從天州回返清溪的途中我第一次懂得一個人代表一顆星辰,我不知道自己是在墜落還是在上升,但我第一次感覺到我週身的火,它們在薄衣和風塵之間隱隱燃燒,在我疲憊的四肢和寧靜的心靈之間灼灼燃燒。
被賣出的小女孩玉鎖騎在一條小灰驢上離開了客棧。那天她穿了紫茄色的新衣和大紅的新鞋,嘴裡咯崩咯崩地咬著一塊米粑。被賣出的小女孩玉鎖臉若春桃,一路上興高采烈歡聲笑語,有人認出那是茅家客棧裡的小女孩,他們問,玉鎖你要去哪兒呀?玉鎖驕傲地昂起頭說,去京城,去京城踏滾木。那是臘八節前的某一天,天氣很奇怪地睛和而溫暖,我們提前走上了搭班賣藝的道路,一共三個人,我、燕郎和八歲的清溪小女孩玉鎖。我們後來將京城選定為流浪的終點,完全為了滿足小女孩玉鎖的夙願。三個人騎著一大一小兩條驢子,帶著一條棕繩兩塊滾木離開清溪縣向中部而去,那就是後來名聞天下的走索王雜耍班的雛型。
走索王雜耍班的第一次當庭獻藝是在香縣街頭,獻藝獲得了意外的成功。我記得當我在高空懸索上猿步輕跳時,天空中飄來一朵神奇的紅雲,它似乎就在我的頭頂上款款巡遊,守護著一個帝王出身的雜耍藝人。聚集在街頭觀望的人群爆發出縷縷不絕的喝彩聲,有人懷著恩賜和感激兼有的心情向錢缽裡擲來銅幣。有人站在木樓上向我高聲大叫,走啊,跳啊,翻一個觔斗,再翻一個觔斗!

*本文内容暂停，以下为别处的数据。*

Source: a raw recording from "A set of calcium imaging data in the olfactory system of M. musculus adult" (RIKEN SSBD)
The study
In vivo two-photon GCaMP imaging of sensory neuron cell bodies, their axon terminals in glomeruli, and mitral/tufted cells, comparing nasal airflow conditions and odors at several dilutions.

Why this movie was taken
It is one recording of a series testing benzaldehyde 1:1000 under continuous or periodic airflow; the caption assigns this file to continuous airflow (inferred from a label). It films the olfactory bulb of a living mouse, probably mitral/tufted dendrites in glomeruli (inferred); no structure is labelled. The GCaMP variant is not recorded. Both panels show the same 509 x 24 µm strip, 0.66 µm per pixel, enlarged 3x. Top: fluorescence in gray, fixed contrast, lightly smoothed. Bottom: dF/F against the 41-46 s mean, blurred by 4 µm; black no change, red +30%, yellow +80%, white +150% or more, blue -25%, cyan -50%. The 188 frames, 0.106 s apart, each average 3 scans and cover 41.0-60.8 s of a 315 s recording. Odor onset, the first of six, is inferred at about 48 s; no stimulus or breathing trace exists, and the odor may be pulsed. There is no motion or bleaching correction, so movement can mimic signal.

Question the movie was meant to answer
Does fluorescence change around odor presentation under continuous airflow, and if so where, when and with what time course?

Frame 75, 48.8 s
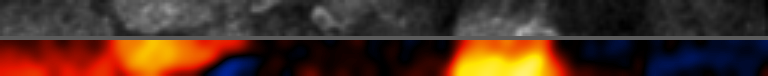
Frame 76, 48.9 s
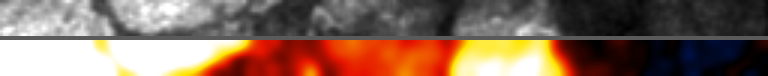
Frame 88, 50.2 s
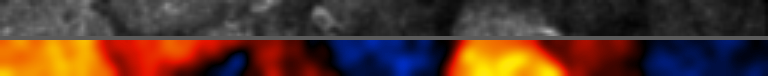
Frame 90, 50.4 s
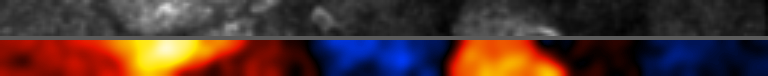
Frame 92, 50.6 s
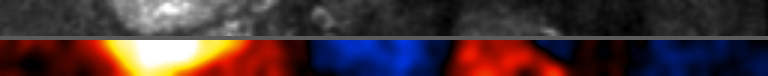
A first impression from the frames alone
The first strongly excited glomerulus switches to deep suppression that outlasts all strong excitation. Seen: this territory is the strongest at 48.8 s, stays high through the bursts, crosses baseline at about 50.8 s and falls to about 28-29% below it by 52.6-53.7 s. It is still about 5% low at 60.8 s. The low area has nearly the same borders as the excited area, and the tissue on either side is not suppressed with it. Known: a dF/F drop this large needs a substantial resting signal to lose, from either resting calcium or resting indicator fluorescence. Inference: this glomerulus has tonic drive at rest, which is removed after strong activation by adapted sensory release, presynaptic inhibition or slow postsynaptic inhibition. One odor pulse may therefore leave this channel less sensitive for about 10 s.

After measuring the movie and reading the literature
One smell relay goes dark after responding
In a mouse's smell centre, one round relay station out of four that responded strongly to a benzaldehyde presentation then dropped well below its resting brightness for about nine seconds, in both of the two recordings that could be opened.

The cause cannot be tested here: no sensory-axon or glutamate signal, no drug, no stimulus times, and one of six presentations per recording.

What is seen is solid but small. Glomeruli are relay stations where sensory axons meet mitral/tufted dendrites. One glomerulus-like territory is among the first to respond at 48.8 s, then falls below its resting brightness: -28% dF/F at 53.4 s, -7% after 60 s, recovery time constant near 5 s. The companion movie, periodic airflow and apparently the same field (image correlation 0.91), shows the same at -27% with about 6 s. That is 2 of 2 movies. Excited and suppressed borders agree within three display pixels, all 32 sub-blocks are low in both movies, and distant windows are not.

A count speaks against the reader's causal wording. Only 1 of 4 strongly excited territories has a deep trough, and two others peaked higher without one, in each movie. Strong excitation is therefore not sufficient; something specific to this glomerulus matters. The neighbour left of the gap dips mildly and briefly, and a weak elevation persists far left, so 'outlasts strong excitation' is the right wording.

The airflow rhythm gives a partial test of reduced drive. In the periodic movie the glomerulus's rhythm falls to 0.12 of its earlier amplitude and returns to 0.71, while the bright neighbour stays near 1 from 52.7 s. Against this, relative to its own mean the rhythm is clearly low only until about 54.5 s on the displayed scale; afterwards it scales with brightness, as indicator nonlinearity or simple dimming could do. Two other strongly excited territories also lose about half their rhythm, with means near baseline. So rhythm loss follows strong excitation in 3 of 3 rhythm-following territories but does not explain the trough. Reduced sensory drive remains my first choice at about 45%; postsynaptic inhibition is close behind. Lower odor sensitivity is untested.

Could processing make it? Each frame averages three scans, which is fast enough for a 0.6 s rhythm and cannot create a nine-second local dip. Offset and black level change depth (-28% or -77%), not presence. The 20 s excerpt hides full recovery and the other presentations. The strip is one optical plane; axial motion is unlikely, but not correctable, and neighbour texture correlation dips slightly (0.983 to 0.957).

Nearest paper opened: PMC8059884, with 3.5% biphasic glomerular responses. New here is only the slow repeated trough in one glomerulus and a lead on rhythm loss. The likely source paper was not accessible and may plot it.

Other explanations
1. Postsynaptic inhibition or afterhyperpolarisation of mitral/tufted cells, with indicator nonlinearity (about 30%, inferred). FOR: mean and rhythm scale together after about 54.5 s. AGAINST: nine seconds is long (general knowledge); PMC8059884 links calcium suppression mostly to less glutamate.
2. Lateral inhibition from the still-active B (about 15%, inferred). FOR: T falls while B is re-excited, and both run later in the periodic movie. AGAINST: T is still -0.54 (main, B -0.03) and -0.62 at 57 s (periodic, B 0.04); C and E are not suppressed then.
3. Direct receptor inhibition by benzaldehyde after excitation (about 5%): no test available. It would explain why 1 of 4 territories shows it.
4. Focus shift, axial motion or shadow (about 3%). FOR: neighbour texture correlation dips to 0.957 in main; no axial correction possible. AGAINST: sharp glomerular borders, 32 of 32 sub-blocks low, repeats, neighbours unaffected.
5. Bleaching or display (about 2%): recovers and is local. Display scaling changes depth, not presence.

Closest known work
NEAREST, opened (passages): PMC8059884: glutamate and calcium imaging on mitral/tufted dendrites; biphasic (excited and suppressed) glutamate responses in 26 of 748 glomerulus-odor pairs (3.5%); calcium suppression nearly always accompanied by glutamate suppression. SAME: glomerular falls below baseline, some with excitation in the same glomerulus. LEFT AS NEW: only the detail of one glomerulus, a roughly 9 s trough with 5-6 s recovery that repeats under two airflow regimes, and reduced airflow rhythm in strongly excited territories; neither was found in the passages read.
Others opened (passages): PMC13116878: resting glomerular activity is glomerulus-specific and partly airflow-driven; no post-odor trough in passages read. PMC4585128: 30 s odor lowers later responses for minutes, peripheral; not a baseline fall. PMC11908152: excited and suppressed mitral/tufted glomeruli, benzaldehyde among odors; about concentration. PMC6597857: inhalation-linked suppression, detection depends on baseline activity. PMC7335155: sensory neuron antagonism. PMC4219419, PMC8275716, PMC8127944: less close.
Not opened: PMC6367436 (abstract only).

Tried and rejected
- Strong excitation as sufficient cause: counts against it, 1 of 4 in each movie.
- Mean and rhythm always lost together: rejected, A and B dissociate.
- Rhythm loss beyond proportional dimming: holds for T only to about 54.5 s on the displayed scale; later it depends on the unknown detector floor.
- Rhythm test in main: no airflow rhythm there.
- Bleaching, drift, in-plane motion: unlikely.
- Display-floor clipping as cause of lost rhythm: unlikely, 4% of T pixels at floor in periodic and the dF/F panel agrees (0.086 to 0.013).
- B-driven lateral inhibition alone: unlikely, T outlasts B.
- First lock-in run failed on a file name, rerun as a check.
- Search budget ended: post-response pauses of sensory neurons not searched.

在充滿縱慾和銅臭空氣的香縣街頭,我把我的一生徹底分割成兩個部分,作為帝王的那個部分已經化為落葉在大燮宮宮牆下悄然腐爛,而作為一代絕世藝人的我卻在九尺懸索上橫空出世。我站在懸索上聽見了什麼?我聽見北風的啜泣和歡呼,聽見我從前的子民在下面狂喜地叫喊,走索王,走啊,跳啊,翻觔斗啊。於是我真的走起來,跳起來,翻滾起來,駐足懸索時卻紋絲不動。我站在懸索上看見了什麼?我看見我真實的影子被香縣夕陽急速放大,看見一隻美麗的白鳥從我的靈魂深處起飛,自由而傲慢地掠過世人的頭頂和蒼茫的天空。我是走索王。我是鳥。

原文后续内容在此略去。